A Chilling Interactive Map Shows Every Death in Iraq During the Iraq War

Impact

The news: In October 2010, WikiLeaks released a treasure trove of 391,832 classified military documents on the Iraq War. Included in those documents was data on just how many people had died in the country since 2003, as logged by analysts.

It was a huge mass of data, and now the Guardian has mapped WikiLeaks' data into an interactive Google Map, revealing just how huge the scope of the violence really was. 

By charting, according to their military heading and geographic location, nearly 60,000 incidents that killed over 100,000 people, it's clear that nearly every corner of Iraq paid a bloody price during the chaos that followed the Bush administration's invasion in 2003. 

The data: The full map is below, centered on Baghdad. But by zooming out, you can find details on every one of the 109,032 deaths logged by WikiLeaks across Iraq during the period of 2004-2009, broken down into category. Though 2006-2007 were by far the bloodiest years (together, the two-year period saw nearly 71,000 deaths), every year was exceptionally violent. 

Approximately 66,000 of the deaths were categorized as "civilian," and approximately 176,000 people were additionally wounded. Baghdad alone saw some 45,000 deaths, or approximately 0.97% of its prewar population of 4,689,000 in 2001. Most of the fatalities were from direct or indirect fire, improvised explosive devices, terrorist attacks or the vague category of "murder."

Killings are rampant across Baghdad, with nearly every neighborhood and major street having experienced shootings, bombings, urban warfare or politically motivated slayings. Even the Green Zone, the heavily fortified center of international presence in the district of Karkh, has seen spates of bombings and rocket attacks that have claimed many lives. Nowhere has been spared.

It gets worse: It's important to keep in mind that the 109,032 number represents just a slice of the deaths that occurred as the direct or indirect result of the Iraq War.
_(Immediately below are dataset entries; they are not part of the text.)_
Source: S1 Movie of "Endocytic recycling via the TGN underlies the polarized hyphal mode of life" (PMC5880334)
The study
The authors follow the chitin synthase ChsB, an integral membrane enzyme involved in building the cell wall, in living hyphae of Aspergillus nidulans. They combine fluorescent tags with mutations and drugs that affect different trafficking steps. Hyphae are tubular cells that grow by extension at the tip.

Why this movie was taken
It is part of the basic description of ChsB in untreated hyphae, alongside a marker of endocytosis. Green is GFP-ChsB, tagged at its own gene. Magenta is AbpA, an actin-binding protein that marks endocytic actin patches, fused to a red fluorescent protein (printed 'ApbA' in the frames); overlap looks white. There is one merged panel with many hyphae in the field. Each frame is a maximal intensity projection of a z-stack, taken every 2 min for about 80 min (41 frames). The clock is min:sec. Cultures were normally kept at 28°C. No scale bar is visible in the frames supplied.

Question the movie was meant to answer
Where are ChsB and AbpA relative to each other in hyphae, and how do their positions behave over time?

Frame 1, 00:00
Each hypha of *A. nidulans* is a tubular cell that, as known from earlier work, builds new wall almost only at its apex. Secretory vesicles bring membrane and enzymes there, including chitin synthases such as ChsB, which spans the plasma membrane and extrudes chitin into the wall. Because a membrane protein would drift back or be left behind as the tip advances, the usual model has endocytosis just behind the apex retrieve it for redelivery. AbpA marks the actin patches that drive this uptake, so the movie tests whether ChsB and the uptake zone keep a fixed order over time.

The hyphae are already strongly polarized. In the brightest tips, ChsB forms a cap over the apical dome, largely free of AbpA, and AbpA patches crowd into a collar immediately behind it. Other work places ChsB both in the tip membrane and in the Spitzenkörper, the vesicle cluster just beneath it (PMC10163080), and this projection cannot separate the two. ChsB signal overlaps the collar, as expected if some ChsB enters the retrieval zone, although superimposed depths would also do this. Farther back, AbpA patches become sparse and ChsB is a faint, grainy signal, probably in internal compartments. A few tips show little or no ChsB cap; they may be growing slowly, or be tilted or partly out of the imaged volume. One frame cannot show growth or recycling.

The Iraq Body Count project has counted just short of 200,000 violent deaths since hostilities began, while another study by an international team of researchers published in PLOS Medicine estimated that as many as 405,000 people had died as of mid-2011. 
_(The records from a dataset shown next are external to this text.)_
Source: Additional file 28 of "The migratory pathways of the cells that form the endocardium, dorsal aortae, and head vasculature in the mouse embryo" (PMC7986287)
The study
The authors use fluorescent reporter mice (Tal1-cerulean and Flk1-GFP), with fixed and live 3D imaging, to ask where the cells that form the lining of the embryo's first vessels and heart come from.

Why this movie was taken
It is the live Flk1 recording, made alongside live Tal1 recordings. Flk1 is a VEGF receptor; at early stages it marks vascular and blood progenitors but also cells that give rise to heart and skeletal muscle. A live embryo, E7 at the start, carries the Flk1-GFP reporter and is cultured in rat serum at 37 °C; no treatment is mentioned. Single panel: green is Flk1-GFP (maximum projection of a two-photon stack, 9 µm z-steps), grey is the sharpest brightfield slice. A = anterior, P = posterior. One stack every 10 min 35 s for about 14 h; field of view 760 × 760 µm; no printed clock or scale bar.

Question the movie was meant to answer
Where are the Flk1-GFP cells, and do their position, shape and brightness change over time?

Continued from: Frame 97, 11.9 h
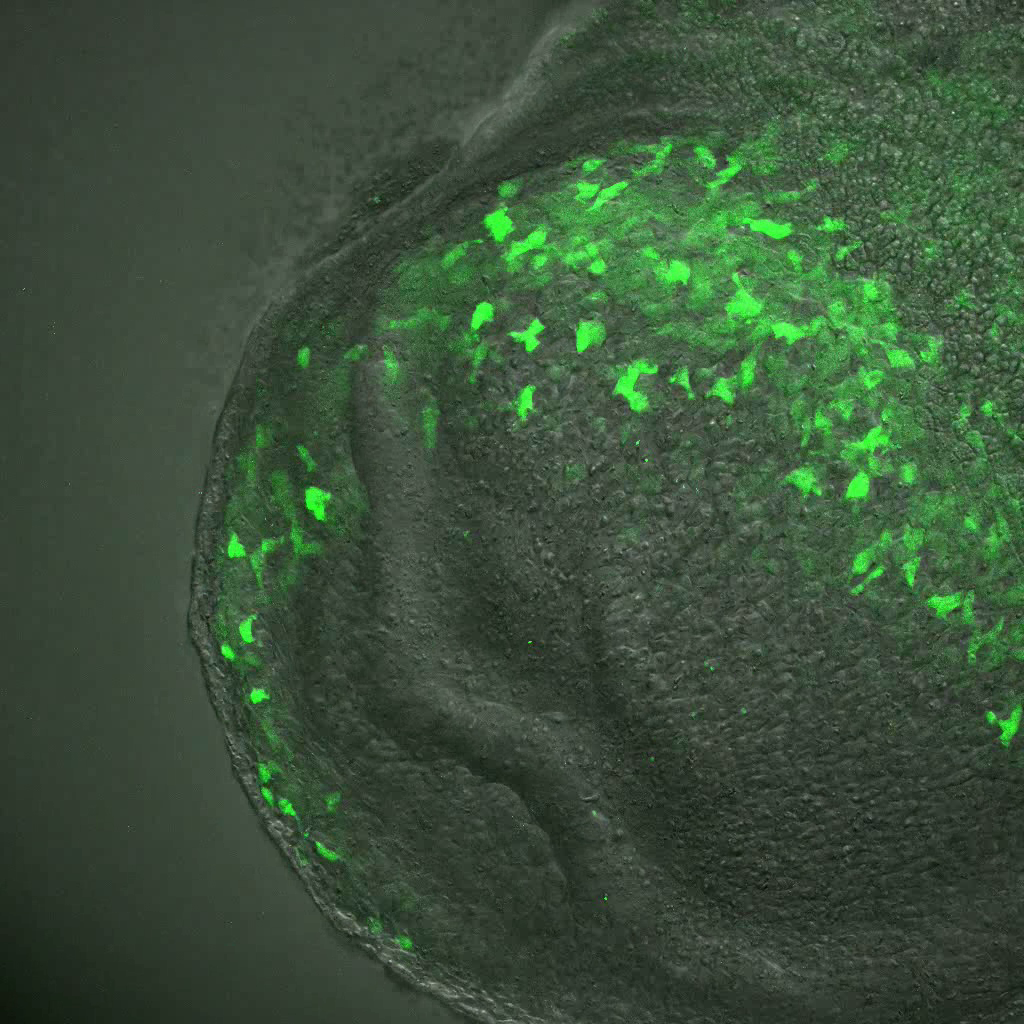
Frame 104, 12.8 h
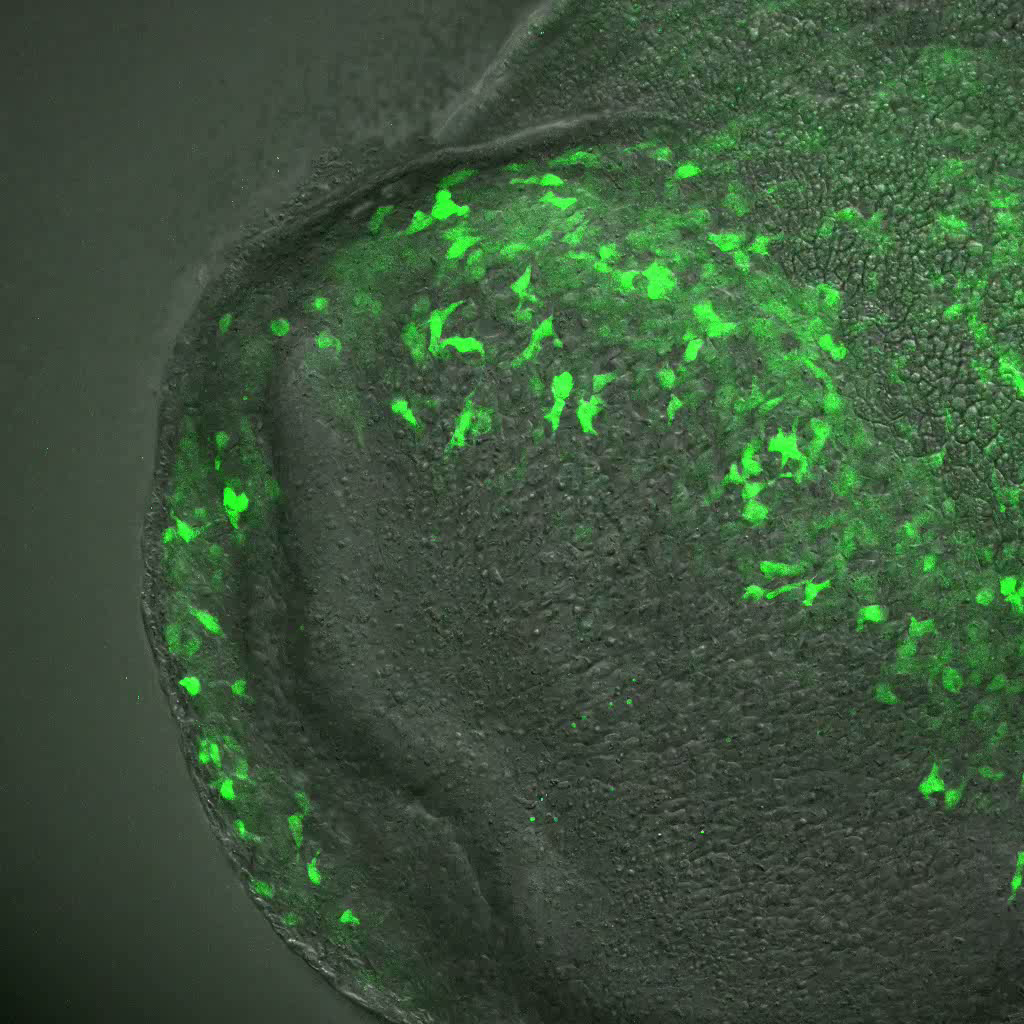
Flk1-positive cells in the proximal domain keep remodelling their contacts, but most of their late anterior travel is passive. Until 12.6 h margin cells shift less than about 10 µm, while the anterior wall moves outward by 15-25 µm. By 12.8 h everything moves anteriorly within a single imaging interval and by graded amounts: wall cells under 20 µm, margin cells 30-35 µm, the posterior cluster about 40 µm and the farthest posterior cells about 50 µm. That is 3-5 µm/min for most cells, against roughly 0.4-1.2 µm/min for crawling mouse mesoderm (PMC6450669, PMC3704669), so the embryo probably rolled or changed shape. The extra positive cells at the posterior and extra-embryonic edges were therefore probably carried into view, not newly induced.

Before this jump, margin cells sent out thin distal processes at 12.4 h, then became compact or elongated side by side. Posterior cells linked around small gaps from 12.4 h, and the cluster persists at 12.8 h; this could be early endothelial assembly, but no lumen or continuous vessel is shown.

Anterior-wall cells elongate along the wall, then appear as a broader, multi-row population whose number hardly changes in the final step, so a new viewing angle is likelier than spreading or reporter gain. Scattered round cells and a sparse stretch still separate the two populations.

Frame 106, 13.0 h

Of the deaths in the latter study, 60% were said to be violent, while 40% were victims of collapsed public services. Destroyed hospitals, rampant physical and mental illness, nonexistent emergency services and a devastated economy and infrastructure have taken almost as many lives as guns and bombs.

The bodies keep coming. Throughout 2013, nearly 10,000 people were killed by militant attacks across Iraq. The U.N. thinks that as many as 24,000 people have been killed or injured by Islamic State fighters in just the first 8 months of 2014, meaning Iraq's nightmare is not yet over, and, as scary as it might be, may not have an end in sight.